Write out the lines of the material below exactly, beginning at the line with "The authors map" and stopping after the line with "Frame 6 of 7", and leave out the pictures.

_EXCERPTED RECORDS_
-- -- --
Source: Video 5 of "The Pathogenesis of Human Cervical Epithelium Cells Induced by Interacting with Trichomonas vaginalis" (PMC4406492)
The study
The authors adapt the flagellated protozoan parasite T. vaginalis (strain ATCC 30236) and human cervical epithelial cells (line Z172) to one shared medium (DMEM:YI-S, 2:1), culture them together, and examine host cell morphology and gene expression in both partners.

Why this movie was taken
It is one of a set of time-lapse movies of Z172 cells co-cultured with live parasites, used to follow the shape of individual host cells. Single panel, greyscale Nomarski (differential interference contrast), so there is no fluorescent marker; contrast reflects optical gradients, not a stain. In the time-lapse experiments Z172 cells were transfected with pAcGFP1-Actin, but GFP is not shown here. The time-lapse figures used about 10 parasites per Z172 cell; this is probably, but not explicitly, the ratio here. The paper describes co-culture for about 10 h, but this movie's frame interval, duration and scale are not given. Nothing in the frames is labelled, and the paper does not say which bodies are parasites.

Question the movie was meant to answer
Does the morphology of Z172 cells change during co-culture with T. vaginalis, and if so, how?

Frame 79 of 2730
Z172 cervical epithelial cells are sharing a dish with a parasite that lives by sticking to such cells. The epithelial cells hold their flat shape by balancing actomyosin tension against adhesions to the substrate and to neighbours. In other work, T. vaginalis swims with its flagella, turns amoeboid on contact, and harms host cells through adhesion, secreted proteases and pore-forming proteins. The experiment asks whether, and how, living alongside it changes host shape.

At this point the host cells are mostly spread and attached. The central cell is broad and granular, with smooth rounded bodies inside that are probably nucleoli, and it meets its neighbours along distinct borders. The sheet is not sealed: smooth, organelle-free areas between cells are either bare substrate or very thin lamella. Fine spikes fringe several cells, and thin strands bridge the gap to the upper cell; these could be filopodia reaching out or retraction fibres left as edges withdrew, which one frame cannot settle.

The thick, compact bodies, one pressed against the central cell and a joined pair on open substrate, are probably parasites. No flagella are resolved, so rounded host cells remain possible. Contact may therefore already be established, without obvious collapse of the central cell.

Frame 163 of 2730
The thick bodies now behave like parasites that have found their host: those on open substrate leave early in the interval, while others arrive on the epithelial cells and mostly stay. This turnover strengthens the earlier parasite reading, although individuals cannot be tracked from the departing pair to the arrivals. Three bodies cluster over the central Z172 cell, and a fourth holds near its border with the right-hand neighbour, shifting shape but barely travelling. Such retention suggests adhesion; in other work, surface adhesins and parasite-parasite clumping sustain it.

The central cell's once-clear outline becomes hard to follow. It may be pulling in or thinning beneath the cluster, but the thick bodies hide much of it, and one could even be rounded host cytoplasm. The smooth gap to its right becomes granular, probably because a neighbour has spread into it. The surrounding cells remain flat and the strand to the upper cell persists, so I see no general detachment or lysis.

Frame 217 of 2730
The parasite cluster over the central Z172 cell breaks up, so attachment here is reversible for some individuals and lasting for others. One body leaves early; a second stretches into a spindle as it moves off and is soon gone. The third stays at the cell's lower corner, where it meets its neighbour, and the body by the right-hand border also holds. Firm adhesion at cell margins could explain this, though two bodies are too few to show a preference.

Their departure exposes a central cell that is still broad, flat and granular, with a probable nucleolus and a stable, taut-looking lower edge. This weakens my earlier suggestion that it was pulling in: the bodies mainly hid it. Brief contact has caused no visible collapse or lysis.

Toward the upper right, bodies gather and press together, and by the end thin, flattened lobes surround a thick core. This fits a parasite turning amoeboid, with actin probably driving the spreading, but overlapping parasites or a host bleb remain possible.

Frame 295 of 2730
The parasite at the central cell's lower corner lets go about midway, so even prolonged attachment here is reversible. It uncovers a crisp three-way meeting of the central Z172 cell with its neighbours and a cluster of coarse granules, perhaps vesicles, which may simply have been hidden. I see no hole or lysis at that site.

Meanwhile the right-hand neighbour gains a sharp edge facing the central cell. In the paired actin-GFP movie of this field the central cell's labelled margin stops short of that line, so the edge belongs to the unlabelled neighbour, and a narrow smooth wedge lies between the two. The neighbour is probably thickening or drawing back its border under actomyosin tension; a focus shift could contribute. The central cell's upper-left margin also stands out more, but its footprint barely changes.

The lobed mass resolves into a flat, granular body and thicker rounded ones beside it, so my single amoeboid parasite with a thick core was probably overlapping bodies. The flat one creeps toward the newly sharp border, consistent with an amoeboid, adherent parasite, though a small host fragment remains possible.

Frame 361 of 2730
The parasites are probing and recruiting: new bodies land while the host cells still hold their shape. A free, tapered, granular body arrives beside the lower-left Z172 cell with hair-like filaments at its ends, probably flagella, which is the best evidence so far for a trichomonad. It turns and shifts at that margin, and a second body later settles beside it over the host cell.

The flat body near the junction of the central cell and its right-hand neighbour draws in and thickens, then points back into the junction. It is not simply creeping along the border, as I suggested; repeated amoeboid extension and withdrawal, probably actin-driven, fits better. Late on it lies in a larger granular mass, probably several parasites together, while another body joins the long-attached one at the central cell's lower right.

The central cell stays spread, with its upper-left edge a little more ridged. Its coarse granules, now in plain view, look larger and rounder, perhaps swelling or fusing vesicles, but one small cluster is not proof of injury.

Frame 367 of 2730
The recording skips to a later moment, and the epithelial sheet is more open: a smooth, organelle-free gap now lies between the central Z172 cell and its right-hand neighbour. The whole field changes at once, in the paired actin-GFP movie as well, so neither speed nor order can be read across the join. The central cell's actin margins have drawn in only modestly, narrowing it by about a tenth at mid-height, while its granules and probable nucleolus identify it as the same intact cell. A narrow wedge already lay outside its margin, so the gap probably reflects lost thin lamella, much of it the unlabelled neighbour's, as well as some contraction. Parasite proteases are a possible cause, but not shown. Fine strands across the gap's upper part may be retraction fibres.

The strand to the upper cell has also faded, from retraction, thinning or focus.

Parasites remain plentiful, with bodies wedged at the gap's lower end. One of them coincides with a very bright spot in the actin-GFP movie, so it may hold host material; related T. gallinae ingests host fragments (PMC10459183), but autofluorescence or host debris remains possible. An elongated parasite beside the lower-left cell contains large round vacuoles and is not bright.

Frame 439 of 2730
-- -- --
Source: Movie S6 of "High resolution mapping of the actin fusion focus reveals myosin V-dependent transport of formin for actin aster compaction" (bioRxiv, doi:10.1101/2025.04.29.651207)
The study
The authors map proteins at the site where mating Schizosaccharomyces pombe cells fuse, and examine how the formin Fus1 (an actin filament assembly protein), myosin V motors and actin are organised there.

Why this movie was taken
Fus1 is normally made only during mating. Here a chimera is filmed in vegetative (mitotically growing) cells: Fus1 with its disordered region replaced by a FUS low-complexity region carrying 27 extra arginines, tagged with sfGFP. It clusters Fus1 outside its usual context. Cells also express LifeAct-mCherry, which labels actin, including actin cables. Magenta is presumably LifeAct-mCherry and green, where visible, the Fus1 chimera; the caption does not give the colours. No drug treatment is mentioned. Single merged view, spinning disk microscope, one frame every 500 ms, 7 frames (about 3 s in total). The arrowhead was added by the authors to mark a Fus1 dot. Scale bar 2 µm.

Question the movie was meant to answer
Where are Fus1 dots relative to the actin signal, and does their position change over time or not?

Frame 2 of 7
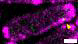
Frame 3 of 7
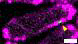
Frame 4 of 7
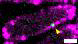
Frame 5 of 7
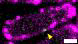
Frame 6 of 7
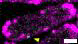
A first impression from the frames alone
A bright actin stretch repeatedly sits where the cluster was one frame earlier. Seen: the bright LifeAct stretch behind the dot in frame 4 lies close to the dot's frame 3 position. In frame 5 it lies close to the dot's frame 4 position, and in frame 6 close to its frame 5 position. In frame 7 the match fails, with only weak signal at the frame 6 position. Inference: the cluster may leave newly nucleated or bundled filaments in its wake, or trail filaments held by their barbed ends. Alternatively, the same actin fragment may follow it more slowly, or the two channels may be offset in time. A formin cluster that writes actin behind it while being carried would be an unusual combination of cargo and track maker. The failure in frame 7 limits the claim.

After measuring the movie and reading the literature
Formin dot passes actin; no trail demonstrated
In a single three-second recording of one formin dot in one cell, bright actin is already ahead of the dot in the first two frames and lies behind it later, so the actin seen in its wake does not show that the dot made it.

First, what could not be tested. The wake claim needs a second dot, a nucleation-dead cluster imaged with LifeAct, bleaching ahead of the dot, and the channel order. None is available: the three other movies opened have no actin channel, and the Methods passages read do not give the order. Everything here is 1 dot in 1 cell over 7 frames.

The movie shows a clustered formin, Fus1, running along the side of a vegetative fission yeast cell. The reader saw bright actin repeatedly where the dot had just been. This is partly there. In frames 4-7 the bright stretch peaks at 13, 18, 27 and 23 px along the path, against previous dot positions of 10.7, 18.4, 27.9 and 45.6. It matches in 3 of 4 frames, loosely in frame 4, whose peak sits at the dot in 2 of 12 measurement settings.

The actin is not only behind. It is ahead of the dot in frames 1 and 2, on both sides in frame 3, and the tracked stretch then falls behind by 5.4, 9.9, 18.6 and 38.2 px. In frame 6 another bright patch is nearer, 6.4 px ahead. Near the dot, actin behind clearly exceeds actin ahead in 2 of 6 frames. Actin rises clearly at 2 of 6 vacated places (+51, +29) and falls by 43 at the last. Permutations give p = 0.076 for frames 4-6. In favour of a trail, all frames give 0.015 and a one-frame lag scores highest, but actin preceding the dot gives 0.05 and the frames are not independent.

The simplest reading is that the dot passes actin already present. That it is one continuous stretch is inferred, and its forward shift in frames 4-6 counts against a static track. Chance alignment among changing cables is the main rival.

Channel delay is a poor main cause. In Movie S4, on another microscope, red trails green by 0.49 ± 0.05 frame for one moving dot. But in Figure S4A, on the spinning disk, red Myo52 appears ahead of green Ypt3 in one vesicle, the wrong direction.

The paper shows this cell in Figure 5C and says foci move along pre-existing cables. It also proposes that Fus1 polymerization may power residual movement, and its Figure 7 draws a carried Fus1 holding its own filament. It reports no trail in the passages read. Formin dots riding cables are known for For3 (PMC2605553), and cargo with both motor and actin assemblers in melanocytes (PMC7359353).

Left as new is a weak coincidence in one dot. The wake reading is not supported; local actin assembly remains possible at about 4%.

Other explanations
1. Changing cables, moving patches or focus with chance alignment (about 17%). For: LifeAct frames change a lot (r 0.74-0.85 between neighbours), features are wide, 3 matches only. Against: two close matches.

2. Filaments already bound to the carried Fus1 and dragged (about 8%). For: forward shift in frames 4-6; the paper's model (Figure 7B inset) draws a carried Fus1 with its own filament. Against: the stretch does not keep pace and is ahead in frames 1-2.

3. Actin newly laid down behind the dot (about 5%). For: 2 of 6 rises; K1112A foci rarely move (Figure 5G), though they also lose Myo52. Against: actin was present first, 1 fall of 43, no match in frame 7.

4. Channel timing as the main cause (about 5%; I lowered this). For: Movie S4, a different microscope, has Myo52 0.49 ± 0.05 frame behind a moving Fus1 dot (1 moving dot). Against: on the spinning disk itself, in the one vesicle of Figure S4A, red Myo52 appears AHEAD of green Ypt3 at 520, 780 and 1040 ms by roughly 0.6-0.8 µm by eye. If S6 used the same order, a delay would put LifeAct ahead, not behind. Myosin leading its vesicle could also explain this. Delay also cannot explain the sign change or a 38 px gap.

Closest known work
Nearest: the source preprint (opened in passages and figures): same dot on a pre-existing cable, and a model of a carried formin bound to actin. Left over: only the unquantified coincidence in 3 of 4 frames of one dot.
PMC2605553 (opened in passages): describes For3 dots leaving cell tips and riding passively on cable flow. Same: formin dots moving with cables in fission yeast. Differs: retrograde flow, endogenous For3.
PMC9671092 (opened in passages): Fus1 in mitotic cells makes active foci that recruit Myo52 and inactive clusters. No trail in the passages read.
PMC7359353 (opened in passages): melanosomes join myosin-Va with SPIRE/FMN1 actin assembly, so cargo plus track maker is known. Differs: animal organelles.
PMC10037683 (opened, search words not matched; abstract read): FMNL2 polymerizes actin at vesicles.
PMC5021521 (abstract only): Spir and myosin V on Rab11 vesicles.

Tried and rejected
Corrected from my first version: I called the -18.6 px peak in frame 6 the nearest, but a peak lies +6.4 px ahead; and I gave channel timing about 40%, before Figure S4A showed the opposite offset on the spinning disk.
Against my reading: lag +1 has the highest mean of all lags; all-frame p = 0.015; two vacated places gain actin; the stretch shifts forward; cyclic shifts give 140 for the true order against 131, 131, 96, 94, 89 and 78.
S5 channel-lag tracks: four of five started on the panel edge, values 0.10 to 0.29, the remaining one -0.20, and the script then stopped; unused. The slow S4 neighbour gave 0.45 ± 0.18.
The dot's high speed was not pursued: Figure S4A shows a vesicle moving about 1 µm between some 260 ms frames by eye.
-- -- --
_FINISHED TASK_
The authors map proteins at the site where mating Schizosaccharomyces pombe cells fuse, and examine how the formin Fus1 (an actin filament assembly protein), myosin V motors and actin are organised there.

Why this movie was taken
Fus1 is normally made only during mating. Here a chimera is filmed in vegetative (mitotically growing) cells: Fus1 with its disordered region replaced by a FUS low-complexity region carrying 27 extra arginines, tagged with sfGFP. It clusters Fus1 outside its usual context. Cells also express LifeAct-mCherry, which labels actin, including actin cables. Magenta is presumably LifeAct-mCherry and green, where visible, the Fus1 chimera; the caption does not give the colours. No drug treatment is mentioned. Single merged view, spinning disk microscope, one frame every 500 ms, 7 frames (about 3 s in total). The arrowhead was added by the authors to mark a Fus1 dot. Scale bar 2 µm.

Question the movie was meant to answer
Where are Fus1 dots relative to the actin signal, and does their position change over time or not?

Frame 2 of 7
Frame 3 of 7
Frame 4 of 7
Frame 5 of 7
Frame 6 of 7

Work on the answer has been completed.